One thing I don’t get about the Network affiliated streaming services like Peacock and Paramount is that even they don’t have the entire catalogue of network shows available for streaming. Like, you can only stream Friends on HBO Max and Seinfeld on some other service. NBC’s two biggest ever shows and neither are available on their own streaming service.
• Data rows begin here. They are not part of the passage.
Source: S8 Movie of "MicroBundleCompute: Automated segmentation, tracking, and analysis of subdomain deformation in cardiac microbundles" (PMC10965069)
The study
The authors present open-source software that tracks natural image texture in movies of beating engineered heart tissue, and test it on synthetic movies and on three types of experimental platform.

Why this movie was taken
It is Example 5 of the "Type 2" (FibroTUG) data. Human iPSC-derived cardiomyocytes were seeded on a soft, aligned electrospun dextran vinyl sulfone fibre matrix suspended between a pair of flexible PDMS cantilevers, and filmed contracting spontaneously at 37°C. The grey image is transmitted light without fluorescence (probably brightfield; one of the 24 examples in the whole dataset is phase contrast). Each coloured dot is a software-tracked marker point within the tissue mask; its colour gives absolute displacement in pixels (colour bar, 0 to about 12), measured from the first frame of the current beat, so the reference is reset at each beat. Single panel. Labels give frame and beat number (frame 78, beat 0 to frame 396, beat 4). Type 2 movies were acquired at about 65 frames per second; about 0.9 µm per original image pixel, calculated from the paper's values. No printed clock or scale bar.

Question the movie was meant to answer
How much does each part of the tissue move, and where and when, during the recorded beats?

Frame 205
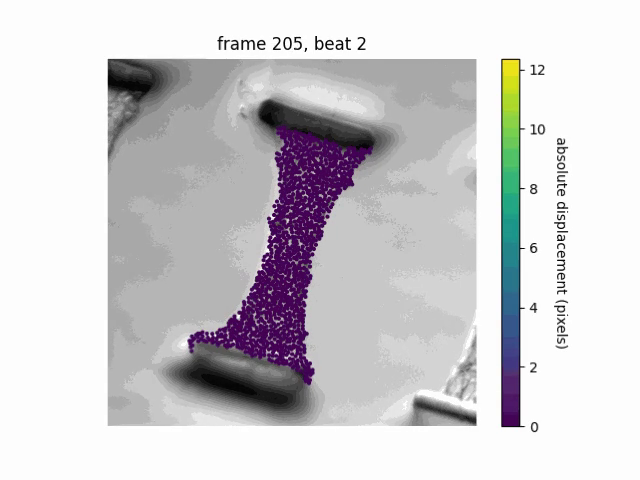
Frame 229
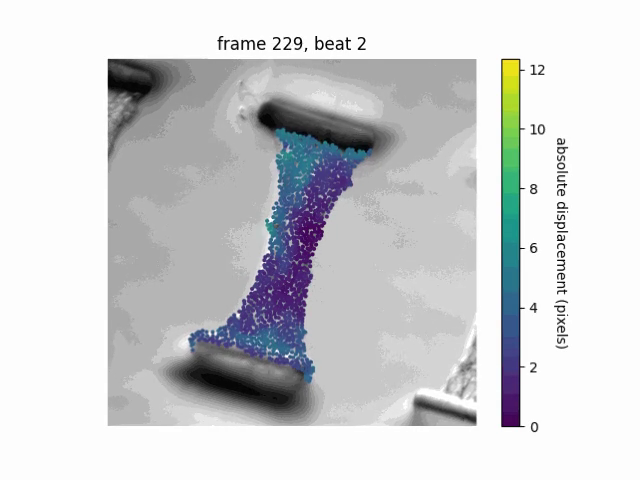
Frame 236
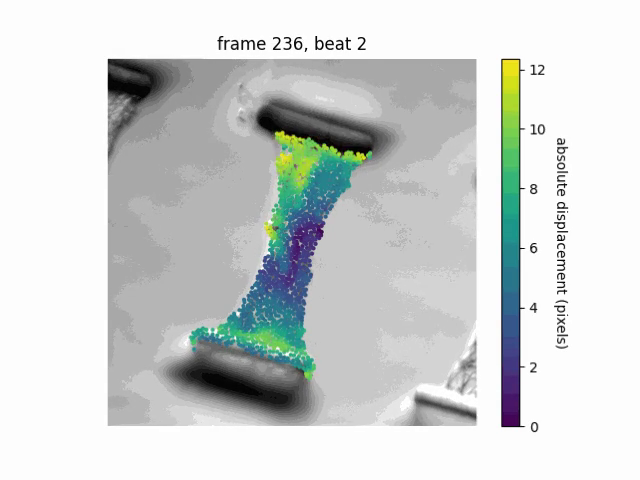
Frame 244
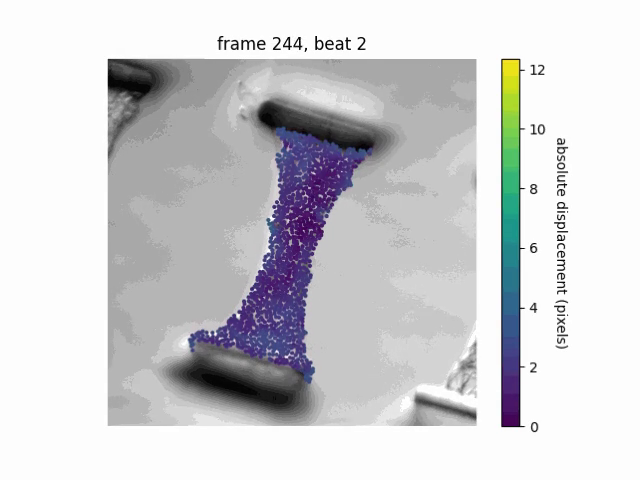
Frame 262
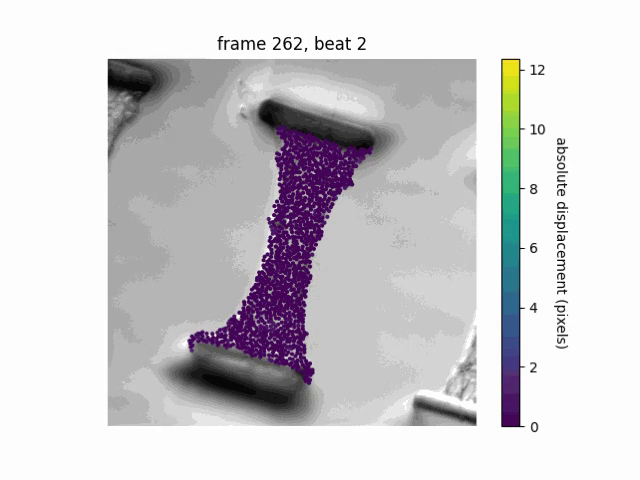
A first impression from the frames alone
The lower half follows a different path out and back, and the still zone moves along the bundle within each beat. Seen: when the upper post-side tissue is at about the same displacement (7-8 pixels), the interior of the lower half is at only about 2-3 pixels on the rise (clock frame 232) but about 4-5 on the fall (clock frame 241). The still zone covers the waist and part of the lower half at onset (101, 229). It becomes a slanting waist strip at peak, and late in the fall it reaches up the less mobile flank toward the upper post (244, 308, 372). It therefore migrates toward the upper post in every beat, which the background does not describe. Inference: internal shortening passes from the upper to the lower part of the bundle, so late in the twitch the lower half is still shortened while the upper half has begun to re-lengthen. Established: conduction over about 0.4 mm should take only milliseconds, so slower local force kinetics or viscoelastic tissue fit better than excitation delay. A free suspended bundle carries nearly equal tension at both ends, so unequal local twitches should mainly change interior motion. Any lag of the lower post itself would need drag, a viscoelastic attachment or a side contact.

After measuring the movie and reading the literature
Segments of a beating heart bundle take turns
In one lab-grown heart-muscle bundle, in all five beats filmed, a band in the lower middle shortened and lengthened a few hundredths of a second later than the tissue nearest the lower post, so the lower half returned by a different path although the two halves as wholes kept time.

No test of cause was possible: these files hold no calcium, voltage or passive-stretch data. What follows is motion.

The loop is real in this one tissue. At equal upper-end displacement, the mid-lower tissue had moved 1.9 pixels on the way out and 3.3 on the way back, with the same sign in five of five beats. Tracking the dots gives direction as well as size: the axial loop is present in the mid-lower zone and absent beside the lower post.

The travelling still zone is mostly an impression. The line of zero axial displacement stays at mid-bundle until three frames after the peak, and drifts toward the upper post only when the zone itself moves less than about a pixel.

The first reader inferred that shortening passes from the upper half to the lower. It does not. Averaged over beats the halves agree within 0.1 frame; single beats differ by up to 0.75 frame with no consistent leader. The asynchrony lies within the lower half. Its waist-side piece is later than its post-side piece in five of five beats, by 16-59 ms rising and 13-38 ms falling, depending on where the borders are drawn. The authors' sector strains agree in both rows and all five beats, and one late sector is first stretched by about one per cent, then shortens by five.

Some measurements go against a simple picture. In the raw image only the upper edge lags; the other edge shows little lag where it could be tracked, and one sixth-column marker is not late. The two posts move in step, but their plotted forces differ twofold, which leaves room for out-of-plane motion.

I favour, as an inference, segments in series with different local twitch timing or strength. Uniform viscoelasticity does not predict the early stretch; projection error remains the main rival.

Timing spread also exceeds beat scatter in the one other Type 2 tissue, so two of two. One Type 1 tissue has a uniform rise but an uneven fall, at a lower frame rate. The late-band pattern was tested in this tissue alone.

The source paper already says that subdomain peaks do not coincide and plots this tissue's fourteen strain curves, including the one that rises before it falls. A successor builds synchrony metrics over 670 bundles. What remains new is small: the order of the segments and the rise-fall loop.

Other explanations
1. Upper-to-lower passage of shortening (first reader), about 5%. Against: halves synchronous on average, no consistent leader per beat; bottom-row sectors run early-late-early along the bundle. The top row is less tidy: fifth column intermediate.
2. Out-of-plane bending, rotation or sector-tracking error, about 13%. For: authors note out-of-plane motion in thin Type 2 tissues; unequal post forces in this example; one raw edge does not show the lag. Against: repeats in 5 of 5 beats, in two sector rows, and on the other raw edge. Beat repeatability alone cannot exclude a repeatable projection error.
3. Viscoelastic loop in uniformly activated tissue, about 10%. For: slow tail each beat. Against: early stretch then late shortening of one sector, which needs spatial differences. No passive test available.
4. Conduction delay alone, about 7%. Against: 13-59 ms over roughly 100 um, not ordered along the axis, needs very slow coupling (established knowledge plus inference). No voltage or calcium data.
Late still-zone drift: the dots end 0.1-0.6 px toward the upper post, while the raw posts have nearly symmetric small tails; a residual offset of that size can move the zero line. Its origin is untested.

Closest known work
Nearest: PMC10965069 (source; opened): same tissue, reports subdomain peak-time heterogeneity and plots the curves. Left as new: only the segment order and the rise-fall loop.
PMC13492994 (opened, passages): successor; strain peak asynchrony, global synchrony index and time-warping distance over 670 microbundles. Same effect at scale; passages read give no loop for this tissue.
PMC11653763 (opened, passages): FibroTUG platform, contraction and calcium, 16-region calcium correlation; no local strain timing in passages read.
PMC13574337 (opened, passages): tug-of-war between serial sarcomeres in iPSC cardiomyocytes; same principle, but sarcomere scale and largely stochastic between beats, whereas here the pattern repeats.
PMC9662801 (opened, passages): regional strain and occasional asynchronous beating in injured microtissues.
PMC8393947, PMC10716988 (abstracts only): early lengthening or rebound stretch in whole hearts.

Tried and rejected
Image corners as fixed references: noisy, neighbouring structures or palette banding; so no stage-motion correction. Full-height raw patches under the S9 overlay: correlation failed. Bins near the zero line: timing SD 1.8-2.6 frames, not used. Single-value lag of 46/25 ms: replaced by a range because it depends on zone borders. Marker centroids as independent timing: inconsistent (sixth column late in the top row, not in the bottom row), SD up to 0.9 frame, a check. Dot-track scaling to decoded colours: slope about 1.95, correlation 0.78-0.94 from early rise to late fall (0.20 once displacement is near zero), a check.

Then there’s the shows that aren’t available for streaming anywhere – Remington Steele, Northern Exposure, etc. Like, you’re the streaming service affiliated with the network that originally aired the program and you can’t stream it on your own service? Why is that?
justawriter
Dave Berg of Mad Magazine fame once wrote a joke about employers looking for 25 year old employees with 40 years of experience. That was in the 60s or 70s, so I guess some things haven’t changed.
PST
I was doing poorly in my job as a lawyer some 40 years ago, and pretty tired of Cleveland as well, when I got a call out of the blue from a legal recruiter asking me to interview for a better paying job in Chicago. The recruiter? None other than Larry Elder, now a talk show host and gubernatorial candidate.
sdhays
@gene108: I really hope they are upset next year when they find that people are still angry and assign blame to the people who committed the sabotage right out in the fucking open.
topclimber
@Geo Wilcox: That’s easy. Kids who are disciplinary problems distract the teacher in the key milliseconds before they can heroically tackle a shooter. So the families of these kids are partly liable for damages.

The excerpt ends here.